我有点坐不住了,站起来去看他的另一个袋子,好像装了一些吃的。我蹲下来刚想打开,听见榎本说,“我特意让他们带的。”
“……肉铺吗?”
“你不是喜欢吃吗?”
“我没有特别喜欢……”可是一想到在食堂还因为这个闹过别扭,只好迅速改口说“嗯还行挺爱吃的。”我纠结地看着满满一大袋的肉铺——这个青砥律师好像也不是那么的体贴,难道说了肉铺就不能掺杂着带点儿别的……
榎本好像误会了我的意思,他笑着说,“你不用虎视眈眈的,上次吃了你那么多,这次都是给你的。”
“你真是的,拿别人的好意做人情。”我笑着揶揄他,“我不能领你的情,青砥律师知道了会不开心的。”
“有这么严重吗?”榎本收起笑容,把衣服叠好放进柜子里,“神乐总是那么在意别人的想法,可我想不到那么多,我只能想到……”

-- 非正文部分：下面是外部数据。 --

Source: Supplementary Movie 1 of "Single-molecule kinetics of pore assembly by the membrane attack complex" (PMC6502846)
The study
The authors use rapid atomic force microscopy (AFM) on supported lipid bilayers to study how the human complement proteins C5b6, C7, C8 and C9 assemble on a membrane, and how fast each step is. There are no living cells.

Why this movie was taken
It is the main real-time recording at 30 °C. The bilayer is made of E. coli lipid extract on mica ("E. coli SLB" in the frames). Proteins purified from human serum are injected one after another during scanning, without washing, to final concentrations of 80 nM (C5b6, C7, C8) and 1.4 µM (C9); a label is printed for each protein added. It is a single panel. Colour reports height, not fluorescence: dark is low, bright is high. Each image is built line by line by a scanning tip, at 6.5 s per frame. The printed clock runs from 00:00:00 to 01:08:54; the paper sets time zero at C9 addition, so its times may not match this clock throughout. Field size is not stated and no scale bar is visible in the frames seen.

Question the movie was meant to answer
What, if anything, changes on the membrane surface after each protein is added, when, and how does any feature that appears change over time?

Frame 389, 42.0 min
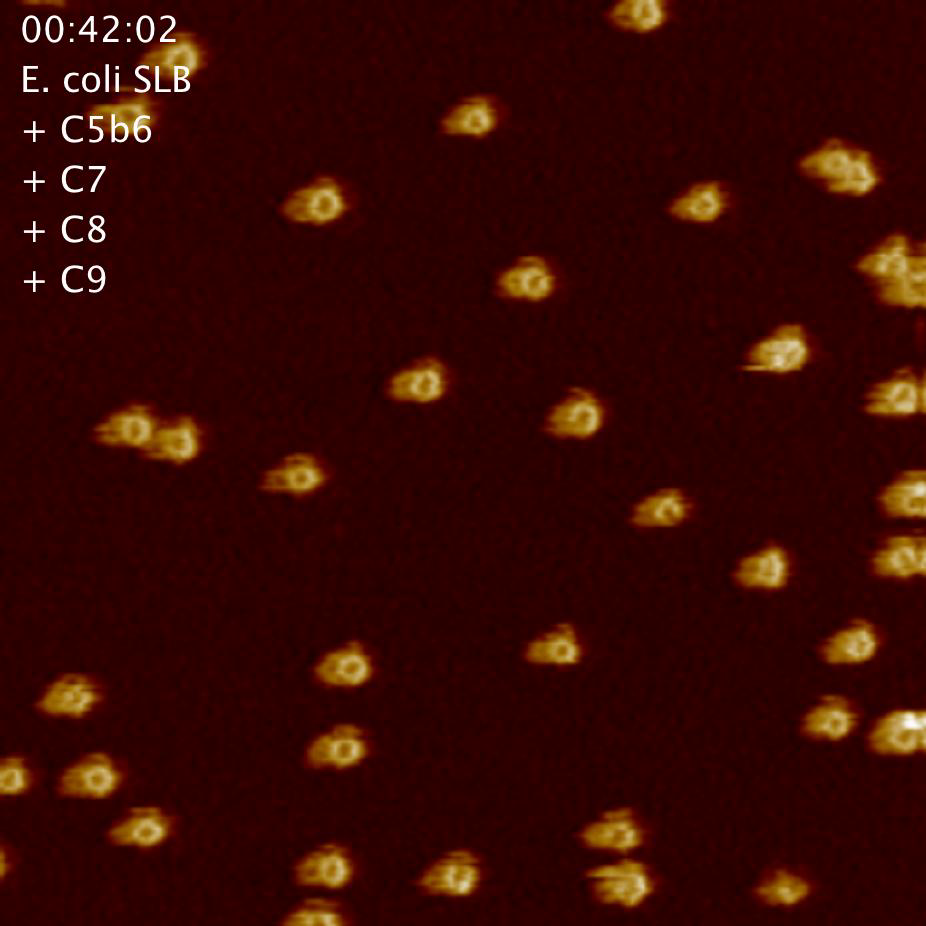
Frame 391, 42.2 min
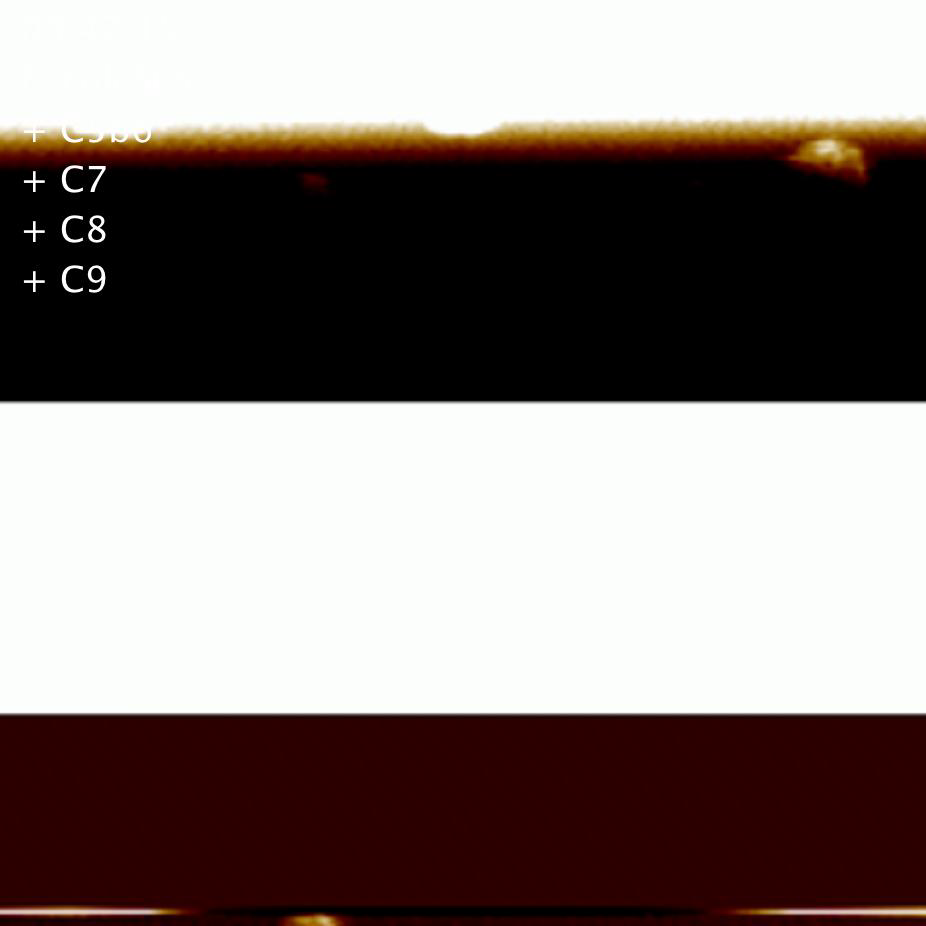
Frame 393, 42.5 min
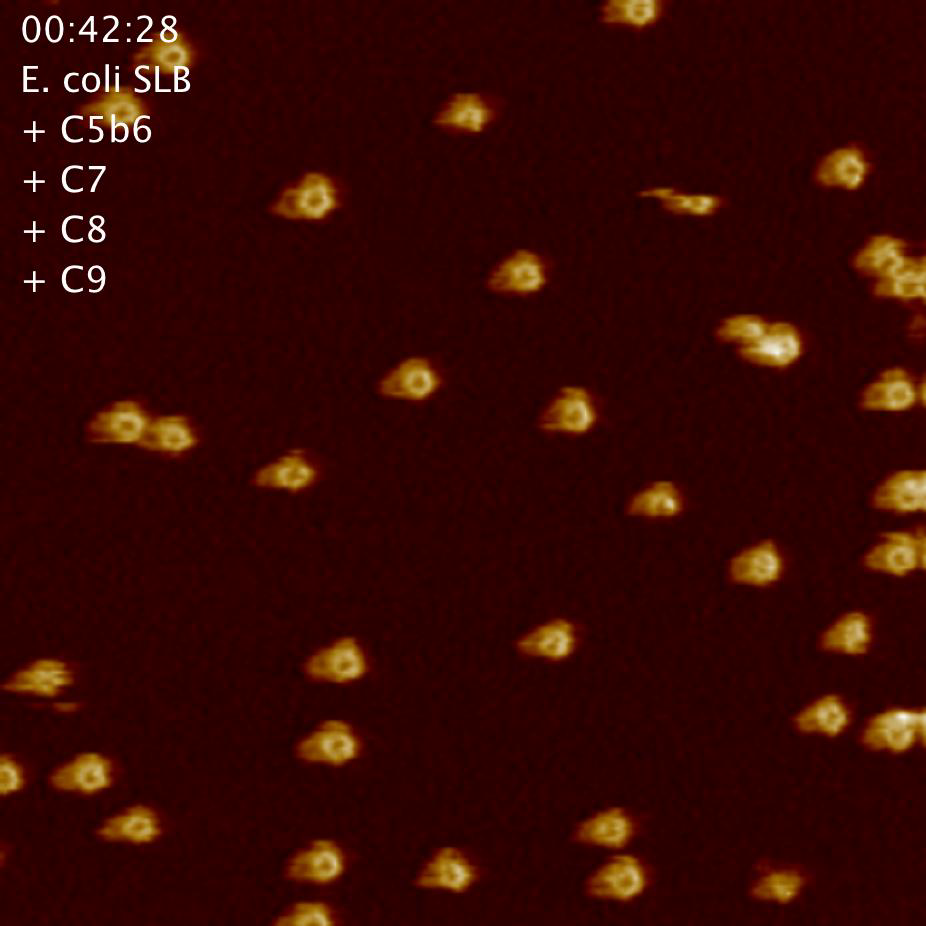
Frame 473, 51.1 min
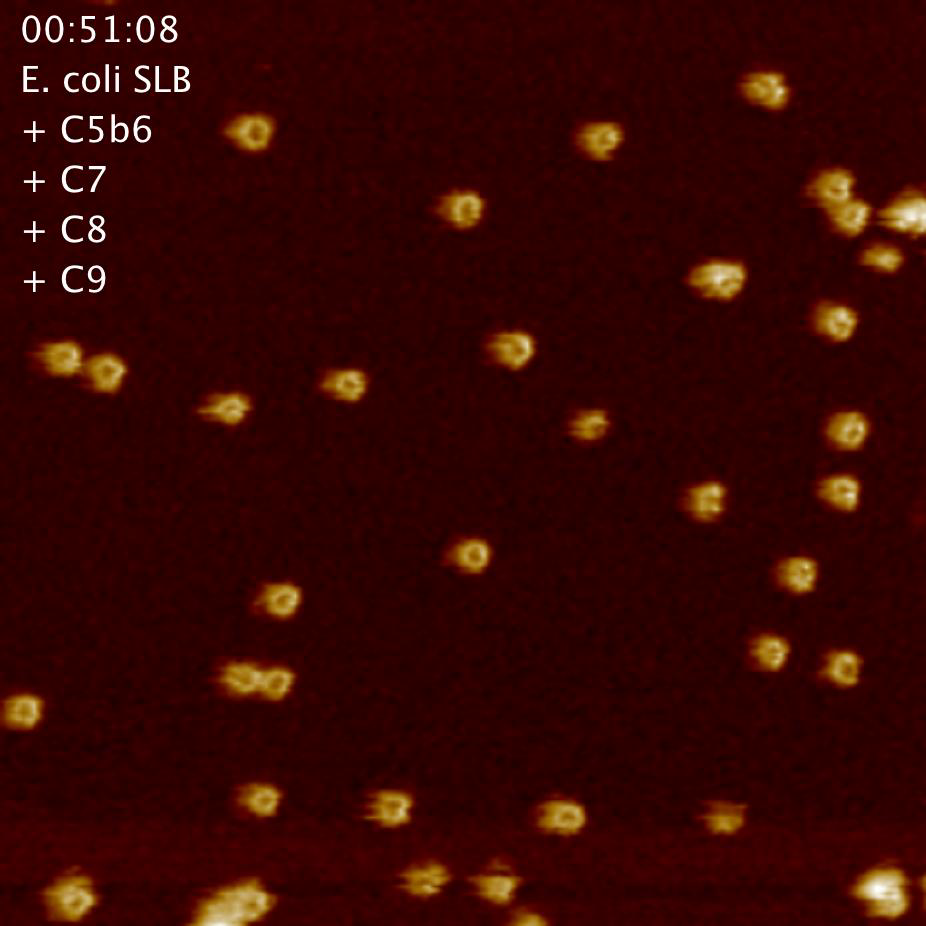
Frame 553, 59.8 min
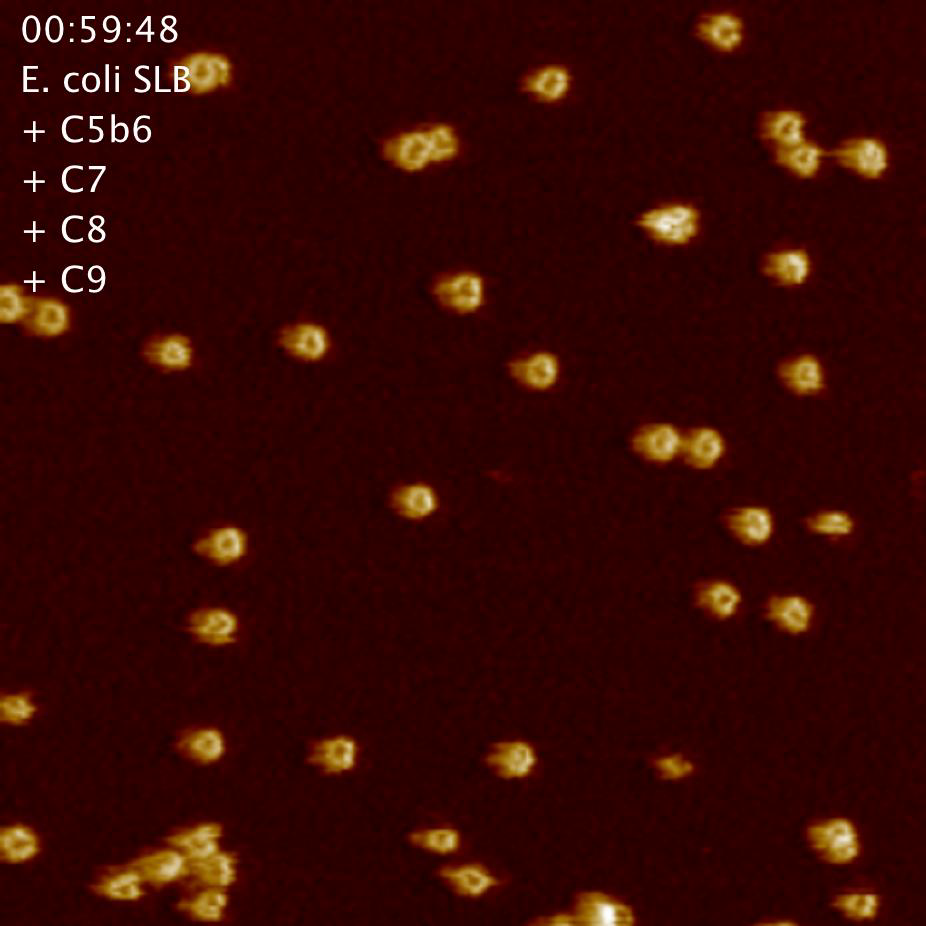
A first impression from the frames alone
A paused assembly seems to shrink before suddenly becoming a full ring. Seen: the particle is compact and fairly bright at 49 to 51 min, smaller at 53 min and only a faint streak from about 55 to 63 min. It is then ring-sized by 64.3 min at the same place. The notes call it unchanged, but the sampled frames suggest a loss of signal first. Established: inserted C9 is generally regarded as effectively irreversible, so loss of subunits would be unexpected. Inference: the intermediate may lose loosely attached C9, tilt, become more mobile or be pushed down by the tip. Alternatively, a small remnant may have been replaced by a mobile finished pore that stopped there.

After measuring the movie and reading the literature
A stalled pore that only seemed to shrink
One half-built immune pore that seemed to shrink between 50 and 63 min was mostly being drawn larger or smaller by changes in the scanning tip; it stayed unfinished for about 23 min in view and then closed into a ring in under half a minute.

The membrane attack complex closes by adding about 18 C9 proteins into a ring, and inserted C9 is thought not to leave. The first reader saw one unfinished pore apparently lose material from about 50 to 63 min and then close suddenly. A real loss would matter, so the question is whether the protein changed or the tip did.

First, what counts against an imaging explanation. A tip-dilation model over-predicted rings and under-predicted this particle. In frames matched for ring outline, the particle at 44.0-45.5 min was larger than later (+26.5 +/- 8.0 units, 7 of 8 frames). A real loss near 44-45 min therefore remains possible, at about one in five. The blunt-tip stage at 48.5-50.9 min could not be matched at all (0 of 12).

The claimed window does not show a loss. Target volume relative to three neighbouring rings runs 0.65, 0.59, 0.40, 0.59, 0.46, then 0.40-0.44 to 63.9 min. The particle was already small at 46-48 min, and tip-matched frames there differ from later ones by only -3.0 +/- 2.9 (10 of 13). It became larger at 48.5 min and fell back at 51 min, when 21 of 21 and then 20 of 21 tracked objects changed the same way. Its size steps follow the field's with a correlation of 0.90, reached by 0 of 85 time shifts. From 53 min the ratio does not fall. A blunt tip adds width to every object, so a small arc gains proportionally more than a ring; this is why the ratio misleads.

The ending is genuine. The ratio rises 0.41, 0.60, 0.91 in three sampled frames, within 26 s, while neighbours do not change. The arc lies low in the ring that replaces it, and no donor ring disappears. This speed is within the paper's spread.

What survives is the wait: one clear case in 25 long tracks, about 23 min in view, against a mean completion of 112 s and none above 300 s. A second, nearly complete particle stayed near 0.7 of ring volume for 14 min, but its completion falls soon after a tip change. The paper does not mention a pause, and its fitting might exclude one (inference). Its cause, membrane insertion and C9 number are untested. A locked C9 can stall assembly and a bacterial relative grows after insertion, but neither is this case. The other movies are too slow to test it. The claimed shrinkage is scored as an imaging artefact, with a modest single-particle residue.

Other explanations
1. Real loss over 50-63 min, as claimed: 0.03. Against: equally small at 46-48 min, no decline from 53 min, and a gain and loss at exactly the tip changes would be needed.
2. Real loss near 44-45 min: 0.2. For: tip-matched excess +26.5 +/- 8.0 (7 of 8 frames) and regression residual +24; the second partial particle fell only from 0.75 to 0.66 over the same change. Against: rings lost area in the same frames; three averaged ring measures do not describe the whole tip shape; the signal came back at 48.5 min with a blunt tip.
3. Tilt, mobility or compression of the arc changing with tip state: likely contributor, about 0.4, not exclusive. For: the dilation model under-predicts. Still an imaging effect.
4. Arrival of a finished mobile ring: 0.04. Against: intermediate frame, same place, no vanished donor.
5. Debris or remnant on which a new pore formed: 0.05. Cannot be excluded from shape.

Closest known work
Nearest: PMC6502846 (opened, source): same recording; completion mean 112 s, at most 300 s. Left as new: a partial assembly in view about 23 min before closing, n = 1.
PMC10086847 (opened): perfringolysin O complexes keep growing after insertion and do not dissociate; different protein, no comparable MAC pause in passages read.
PMC4381977 (opened): suilysin arcs trapped by monomer depletion; inserted arcs do not resume. Here C9 is stated to be in excess.
PMC6093860 (opened): locked C9 stalls MAC assembly in bulk; engineered protein.
PMC8604303 (opened): mentions arc-shaped MACs on model membranes; ensemble data.
PMC6294249 (opened): open and closed MACs of equal stoichiometry; no time course.
PMC5105056, PMC7641199 (abstracts only): tip broadening and tip convolution are known AFM effects.

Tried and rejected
Ring ratio as full tip correction: rejected, tip width adds rather than multiplies. Whole-image drift correction left about 20 px error, so the target was tracked by its own centroid and checked against its row neighbour. Tip-dilation transfer: failed its own ring control (over-predicted), reported as a limit. Tip-only regression: R2 0.59, 0.72 with time; slope -1.4 units/min overall, so it goes against a flat size for the whole period; -0.10 after 45.6 min. Tip matching: against me before 45.5 min, for me at 45.7-48.3 min. Donor search: none. Survey: five late tracks had smoothed ratios below 0.8 for over 3 min; two were clipped by the label mask, one lasted 3.0 min. Early survey (frames 159-341, 25 tracks of at least 12 sampled frames): no run below 72% longer than 3.7 min. Particles under labels not measured.

他忽然收住了话,我也有点发蒙了。我扶着他的床边站起来,血压一时失衡让我的脑袋更不灵光了。我拎起那个一大袋的肉铺,真的好沉,“跟你开玩笑呢——我吃,都是我的你不许碰。”我费力地把那个袋子塞到我的床底下,“你说还来不来得及申请打电话啊,想告诉浅间警官下周带啤酒过来……”
我听见背后洗手间的门关上的声音,榎本径去洗澡了。